### EXERCISE BRIEF
Which lines of the records contain the word "gone"? Show each of them.

### DATASET
+++++

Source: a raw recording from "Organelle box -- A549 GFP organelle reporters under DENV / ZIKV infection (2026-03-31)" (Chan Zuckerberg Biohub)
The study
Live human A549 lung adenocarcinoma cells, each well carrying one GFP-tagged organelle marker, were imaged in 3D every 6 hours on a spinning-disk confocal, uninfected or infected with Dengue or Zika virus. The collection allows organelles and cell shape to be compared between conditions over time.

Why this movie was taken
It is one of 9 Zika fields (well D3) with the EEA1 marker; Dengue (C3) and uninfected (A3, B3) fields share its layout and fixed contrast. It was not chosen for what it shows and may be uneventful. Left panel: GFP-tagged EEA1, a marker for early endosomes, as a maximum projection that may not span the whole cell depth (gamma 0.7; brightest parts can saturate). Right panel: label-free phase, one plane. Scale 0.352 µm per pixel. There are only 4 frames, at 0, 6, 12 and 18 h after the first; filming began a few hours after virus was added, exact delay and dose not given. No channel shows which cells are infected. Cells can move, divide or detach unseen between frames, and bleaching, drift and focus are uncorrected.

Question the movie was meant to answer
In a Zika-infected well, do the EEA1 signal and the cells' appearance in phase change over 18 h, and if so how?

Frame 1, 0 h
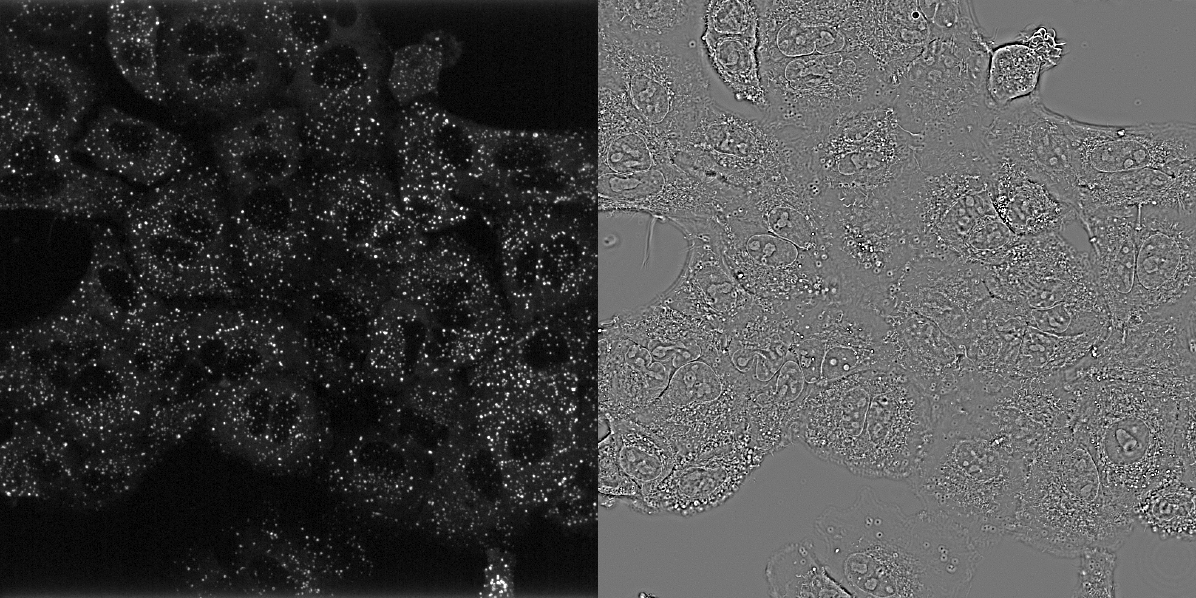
These A549 cells are sorting internalised cargo through many small, dispersed early endosomes. EEA1 is recruited from the cytosol to early endosomes by active Rab5 and the lipid PI3P, and tethers incoming vesicles so they can fuse; cargo is then recycled or sent on toward lysosomes. Here GFP-EEA1 marks discrete puncta throughout the cytoplasm over a faint haze, probably the unbound cytosolic pool. Nuclei stand out as dark ovals, and the few puncta over them probably lie above or below in the projection. Marker brightness and puncta density differ between neighbours, most simply through unequal expression.

In other work, Zika enters by clathrin-mediated endocytosis, fuses from acidifying endosomes and replicates on ER membranes. Since virus was added hours earlier, much of the first entry has probably already occurred, so the movie mainly tests whether later infection redistributes endosomes or damages cells.

For now, most cells look healthy: they form a flat, spread epithelial sheet with open gaps, smooth nuclear outlines, clear nucleoli and granular cytoplasm. One cell beside a gap is contracted, with a blebbed-looking cluster attached, suggesting stress or death, but a single cell cannot be attributed to virus. No endosomal clustering or swelling common to the sheet is evident, and infected cells cannot be identified.

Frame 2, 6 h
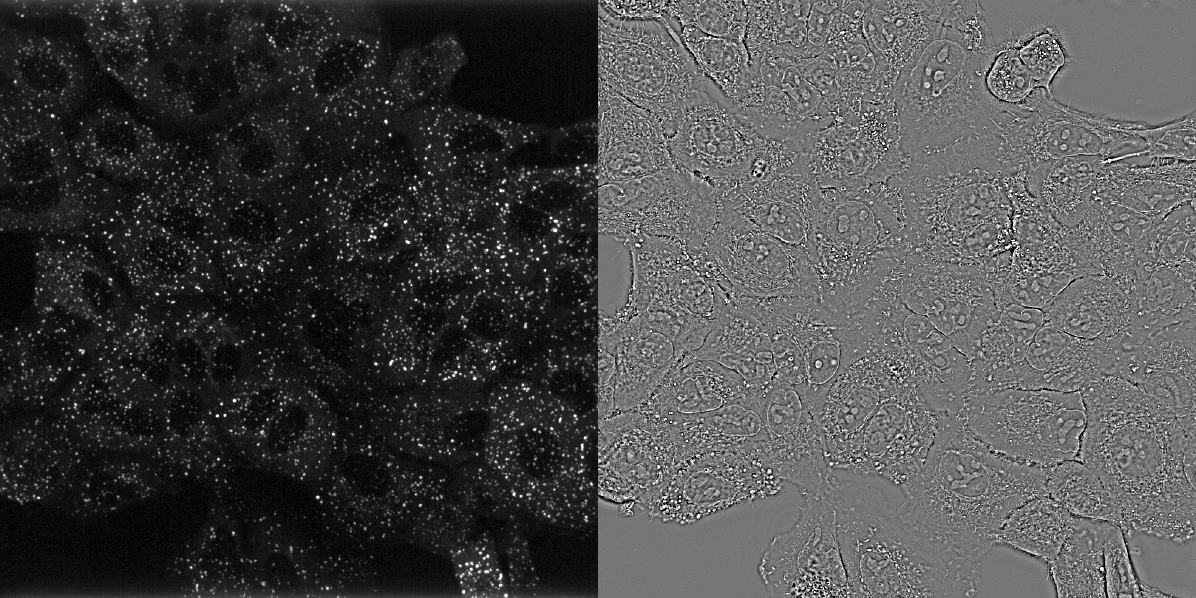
The sheet is still rearranging and its early endosomes remain dispersed, so these six hours give no clear sign of a sheet-wide viral effect. Cells have spread into the free space, and open substrate falls from about 15% to 9% of the field: the gap at the left margin has shrunk to about a quarter of its visible area, the EEA1-poor cleft among the right-hand cells has filled, and cells below now reach the main sheet. Crawling and spreading probably explain this, with growth possibly contributing.

EEA1 still marks hundreds of separate puncta around dark nuclei, at nearly the same density as before, so Rab5- and PI3P-dependent recruitment is probably intact. Cells on the right still hold brighter, larger puncta than those on the left, including one very bright cell at the lower edge, but both were already so at 0 h. This is a persistent difference between cells, most simply unequal expression, and not a new clustering response.

Nuclei and nucleoli still look normal. The contracted cell by the upper gap has not detached; in its place are two compact bodies pressed together, the second where the ragged cluster was. Both carry EEA1 puncta and haze, so they could be two living cells, possibly sisters from a recent division, and my suggestion of death is less secure.

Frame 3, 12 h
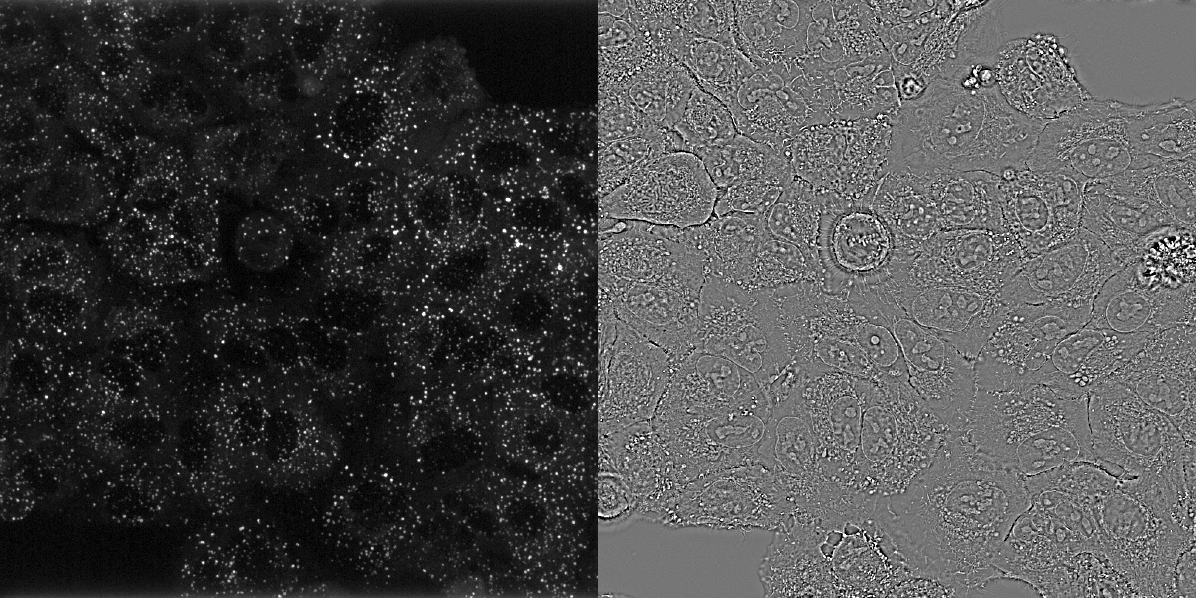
The sheet is still growing and closing its gaps: the left-margin gap has filled within this field and the cells below have merged with the main sheet. One central cell is in mitosis. It has rounded to about 20 µm across on fine retraction fibres, and a dense bar crosses its middle, as expected for chromosomes aligned at metaphase. Its EEA1 haze shows no sharply dark nucleus, which fits nuclear envelope breakdown. Early endosomes persist in it at about the sheet's usual density, mostly toward the cell edge; in other cells, Rab5 vesicles gather near spindle poles and move along the spindle (PMC6163544), which is not evident here. Near the left margin a raised cell has a thread-like nuclear texture without clear nucleoli and could be entering mitosis, though this is less certain.

By the upper gap, the two compact bodies have given way to a broader, granular, attached mass. Its puncta are as dense as its neighbours' but dimmer, over a brighter haze. If this is the same material, it respread, so my early suggestion of death now looks unlikely. A newly visible, coarsely blebbed body at the right is a better candidate for a dying cell, but one is no evidence of a viral effect.

Elsewhere EEA1 endosomes stay dispersed. One cell below the upper gap has bright puncta ringing its nucleus. The very bright cell at the lower edge is gone, probably moved out of view, and there is no progressive, sheet-wide clustering.

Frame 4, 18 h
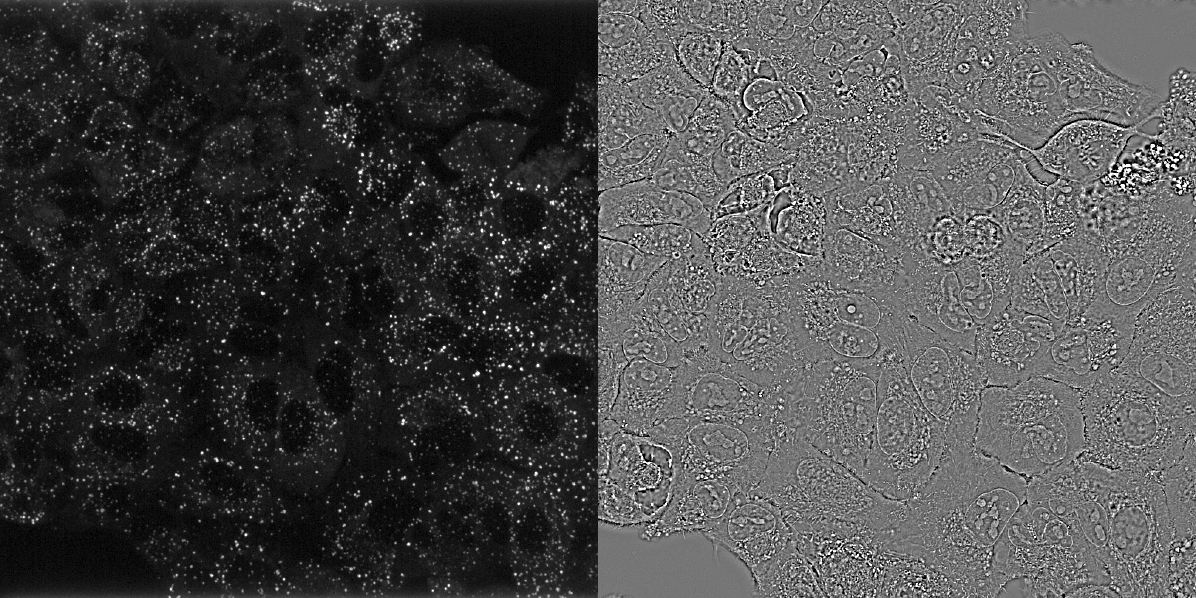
The sheet keeps most of its early endosomes dispersed to the end, while cells by the upper gap show both death and probable division. Next to that gap, a granular, disrupted mass carries diffuse EEA1 haze with almost no puncta, as expected if a dying cell has lost endosomal organisation. It may be the blebbed body seen lower down at 12 h, but that link is uncertain. Beside it, a cell has drawn in between tapered processes and retraction fibres. Within it, short rod-like bodies form a rosette with no nuclear outline, and EEA1 haze is only slightly weaker there, whereas intact nuclei are clearly dark. It is therefore probably entering mitosis, at about prometaphase, and mitotic rounding would explain the cleft around it better than damage from its neighbour. Its endosomes remain as separate puncta.

The granular mass at the gap has spread into a flat region with two adjacent nuclei, so it is probably two viable cells or one binucleate cell.

The metaphase cell is gone and flat cells occupy its place. Division would fit, but no daughters can be traced; two touching rounded bodies lie nearly 40 µm away, lack matching EEA1, and could be other rounded cells or dying material.

Some cells hold compact juxtanuclear patches of puncta, one where a perinuclear ring lay at 12 h, possibly from inward transport or crowding. Over 18 h, this field shows continued proliferation and local death but no sheet-wide EEA1 change, and neither can be assigned to Zika without infection labels.

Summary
These A549 cells sort internalised cargo through early endosomes, to which active Rab5 and PI3P recruit EEA1 so that incoming vesicles can tether and fuse. Throughout the movie, GFP-EEA1 marks many separate puncta around dark nuclei, so endosomal recruitment probably persists in most cells.

At 0 h the cells form a flat sheet with open gaps. They spread and proliferate into the free space, so that open substrate falls from about 15% of the field at 0 h to 9%, 6% and 5%; by 12 h the left-margin gap has closed and the lower cells have joined the sheet. At 12 h a central cell is in metaphase, with an aligned chromosome bar, retraction fibres and no sharply dark nucleus, yet it keeps early endosomes. At 18 h a drawn-in cell by the upper gap is probably in prometaphase. Beside that gap, a contracted cell at 0 h is replaced by two compact bodies at 6 h and a spreading granular region at 12–18 h that finally shows two nuclei, possibly the same material recovering or dividing.

A coarsely blebbed body appears at 12 h. By 18 h a disrupted mass with hazy EEA1 and almost no puncta lies near the gap, suggesting local death.

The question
The movie answers this partly. EEA1 endosomes stay numerous and dispersed in all four frames, at about 7 detected puncta per 100 µm² of cell area throughout. Brighter puncta on the right are present from 0 h; a perinuclear ring at 12 h and compact clusters at 18 h affect only some cells. Puncta in the left half are slightly dimmer at 12–18 h (about 7%), which bleaching, focus and changing cell positions could explain.

In phase, the sheet becomes more continuous, while mitotic rounding (12 and 18 h) and local death (12–18 h) appear. Most nuclei and borders remain intact at 18 h. Three uninfected fields also keep dispersed EEA1 puncta and close their gaps, and they too contain rounded or dividing cells and blebbed masses, so none of these features is specific to the Zika well. A subtle effect could still be missed, because infected cells are unmarked and there is no pre-infection frame. In another study of A549 cells, at one infectious unit per cell, rounding and weakening of the layer began about 24 h after Zika was added and detachment was complete near 60 h (PMC9431523), so this movie may end before most damage.

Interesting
1. Several cells at 18 h, in the upper left and at the left margin, contain or border large, smooth, curved profiles. At the left margin they form crescents around a rounded granular body, which would fit one cell inside another, as in entosis (PMC7563411); vacuoles or retracting edges remain possible. Similar profiles cap a nucleus near the lower edge at 12 h, and a smooth-edged space lies at the left margin at 0 h, so they need not be a late effect. Zika induces ER-derived vacuoles in some other cells (PMC9555206), but my confidence in that here is low. Membrane and ER markers, viral-antigen staining and more uninfected fields would separate these possibilities.

2. The granular region by the upper gap spreads while its EEA1 puncta, as dense as elsewhere, stay dimmer than average over a brighter haze. A smaller membrane-bound share of EEA1, from reduced PI3P or Rab5 activity, could do this, as could greater cell thickness or endosomes outside the projection. The dimmer puncta are fairly clear; their cause is not. A PI3P probe, endogenous EEA1 staining and a transferrin-uptake assay would test this.

3. A central nucleus, possibly the same one throughout, holds two smooth round bodies of similar size at 0 h, a larger and a smaller one at 6 h, and one dominant body with only small companions at 12 and 18 h. Nucleolar fusion or growth of one body would fit, as would a nuclear inclusion. Identity is moderately uncertain; frequent imaging with fibrillarin, nuclear-envelope and DNA markers would resolve it.

+++++

### FINISHED TASK
Elsewhere EEA1 endosomes stay dispersed. One cell below the upper gap has bright puncta ringing its nucleus. The very bright cell at the lower edge is gone, probably moved out of view, and there is no progressive, sheet-wide clustering.
The metaphase cell is gone and flat cells occupy its place. Division would fit, but no daughters can be traced; two touching rounded bodies lie nearly 40 µm away, lack matching EEA1, and could be other rounded cells or dying material.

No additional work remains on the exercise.